Only the lines with "Source" in the entries below belong in the answer; please copy them.

(Stored entries)
::::
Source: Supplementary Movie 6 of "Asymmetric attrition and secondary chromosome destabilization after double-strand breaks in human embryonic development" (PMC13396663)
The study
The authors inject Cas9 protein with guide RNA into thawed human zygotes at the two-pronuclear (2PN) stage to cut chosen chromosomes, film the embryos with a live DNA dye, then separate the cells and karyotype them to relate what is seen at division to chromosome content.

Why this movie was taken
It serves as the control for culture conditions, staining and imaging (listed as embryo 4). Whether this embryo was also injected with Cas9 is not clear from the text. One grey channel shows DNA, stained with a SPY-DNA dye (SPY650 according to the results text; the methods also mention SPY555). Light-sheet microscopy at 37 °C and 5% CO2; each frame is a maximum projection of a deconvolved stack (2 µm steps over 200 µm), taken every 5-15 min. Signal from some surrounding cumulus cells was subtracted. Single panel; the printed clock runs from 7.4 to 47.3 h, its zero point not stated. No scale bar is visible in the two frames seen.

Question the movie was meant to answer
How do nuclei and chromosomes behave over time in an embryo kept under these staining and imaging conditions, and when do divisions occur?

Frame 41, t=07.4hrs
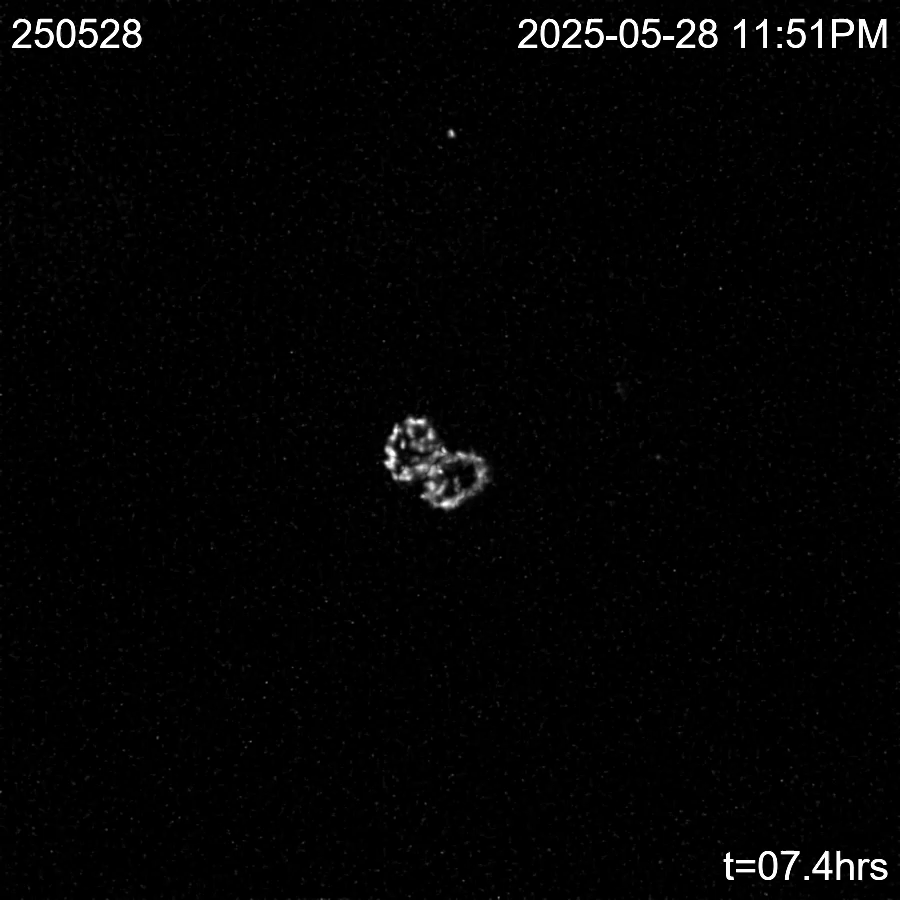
The zygote is in anaphase of its first mitosis, drawing two sets of chromosomes apart; the dye shows only DNA, so spindle, cytoplasm and zona are unseen. At 7.4 h the sets form two rings that touch at one edge. Chromosomes in human mitosis often sit as a ring around the spindle axis, so an obliquely viewed spindle would look like this.

Earlier frames show how it got here. Until 4.9 h the DNA is a broad, finely textured mass that brightens as dye loads. Within 10 minutes it becomes two compact clusters side by side, probably the parental genomes just released by pronuclear envelope breakdown. They merge by 5.5 h into one disc of separate rods with arms pointing outward, presumably a metaphase plate facing the viewer. The disc holds until 6.9 h, turns into many short rods at about 7.0 h as sister chromatids part, and resolves into overlapping rings at 7.2 h.

Breakdown to anaphase thus took about two hours, close to the 130 minutes from breakdown to spindle elongation reported in human zygotes [PMC11199590]. No straggler is visible, though the rings' overlap could hide one. A faint DNA patch present from the start is probably polar-body DNA; a more distant, compact speck may be cumulus remnant.

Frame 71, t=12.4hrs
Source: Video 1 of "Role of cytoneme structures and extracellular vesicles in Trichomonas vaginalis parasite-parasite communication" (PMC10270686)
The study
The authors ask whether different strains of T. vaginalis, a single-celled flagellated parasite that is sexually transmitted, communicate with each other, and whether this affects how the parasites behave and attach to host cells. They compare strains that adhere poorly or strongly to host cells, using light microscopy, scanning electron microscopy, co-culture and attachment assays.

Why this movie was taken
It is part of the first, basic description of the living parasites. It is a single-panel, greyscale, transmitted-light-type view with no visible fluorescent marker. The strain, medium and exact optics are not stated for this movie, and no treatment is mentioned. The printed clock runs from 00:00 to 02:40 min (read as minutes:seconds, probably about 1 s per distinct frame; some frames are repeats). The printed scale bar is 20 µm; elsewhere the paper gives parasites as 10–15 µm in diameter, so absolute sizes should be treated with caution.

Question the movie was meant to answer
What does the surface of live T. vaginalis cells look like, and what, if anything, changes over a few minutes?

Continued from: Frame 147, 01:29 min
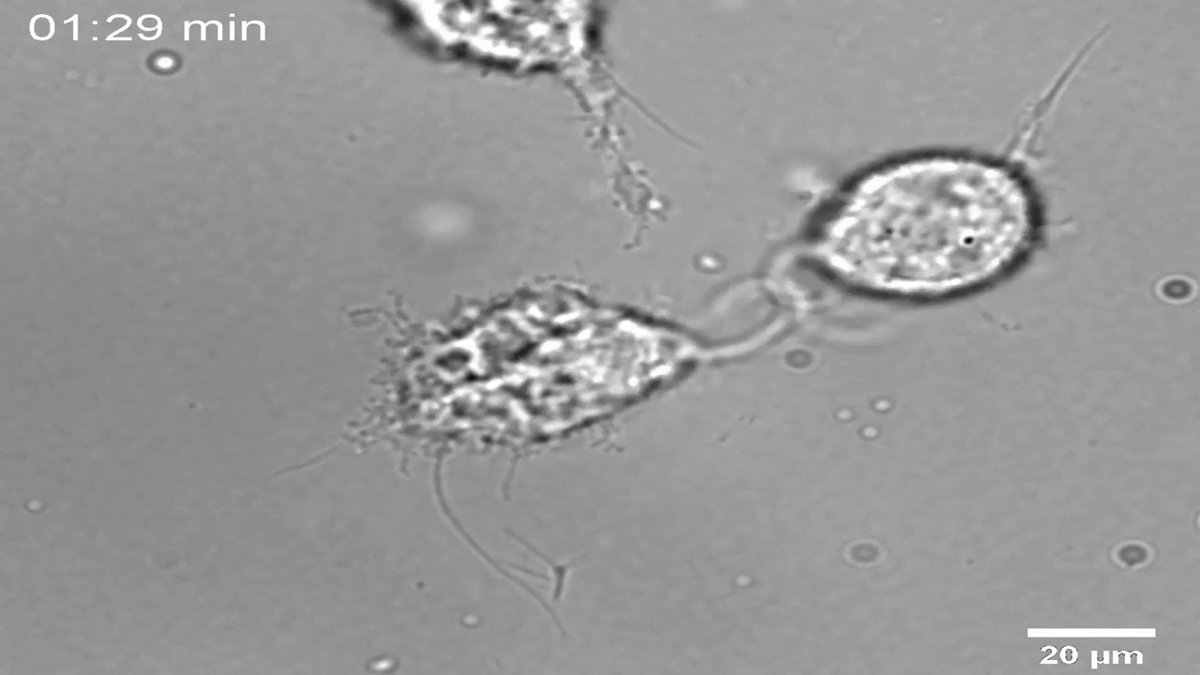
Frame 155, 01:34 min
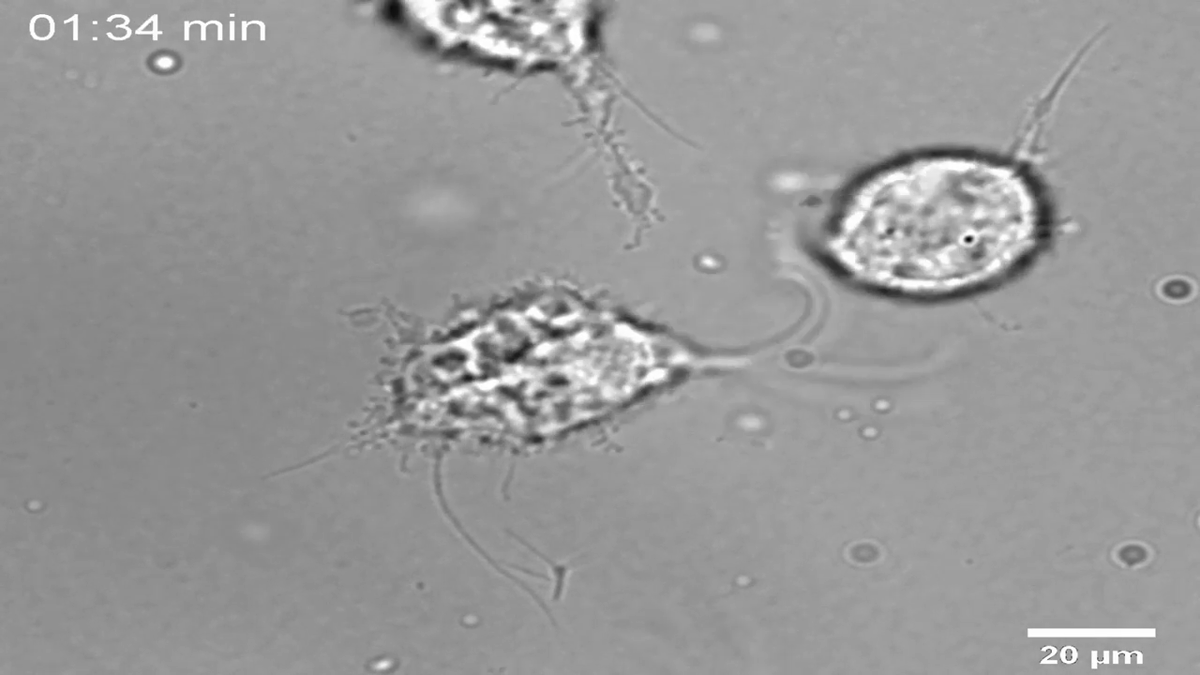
The central cell and its neighbour break flagellar contact again, and both bodies spring back at the same moment. Their anterior bundles are tightly crossed at 90 s, with the cells more than 3 µm closer than at rest. By 91 s the central cell's flagella loop back, its neighbour's fold beneath its own body, and the gap has widened by about 2 µm; the neighbour moves about 1.3 µm and the central cell somewhat less. The neighbour's tether tip stays fixed. This paired timing fits relief from a mutual pull.

Both cells then settle back over the next few seconds as beating continues. The neighbour's flagella reach straight forward and fan apart at 93 s while the central cell's are curled. By 94 s the central cell's unroll, some hooking up toward the neighbour's tip and another probably passing beneath it, and neither body moves forward, so proximity without entanglement does not draw the cells together.

Fine spikes become clear along the partly visible cell's process and lower margin from about 92 s, with blurred straight streaks beside them. The spikes are probably short surface protrusions and the streaks its own flagella, though a small height change could have brought either into view. The central cell's fringe and rear threads persist.

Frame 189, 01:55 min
::::
Written solution »
Source: Supplementary Movie 6 of "Asymmetric attrition and secondary chromosome destabilization after double-strand breaks in human embryonic development" (PMC13396663)
Source: Video 1 of "Role of cytoneme structures and extracellular vesicles in Trichomonas vaginalis parasite-parasite communication" (PMC10270686)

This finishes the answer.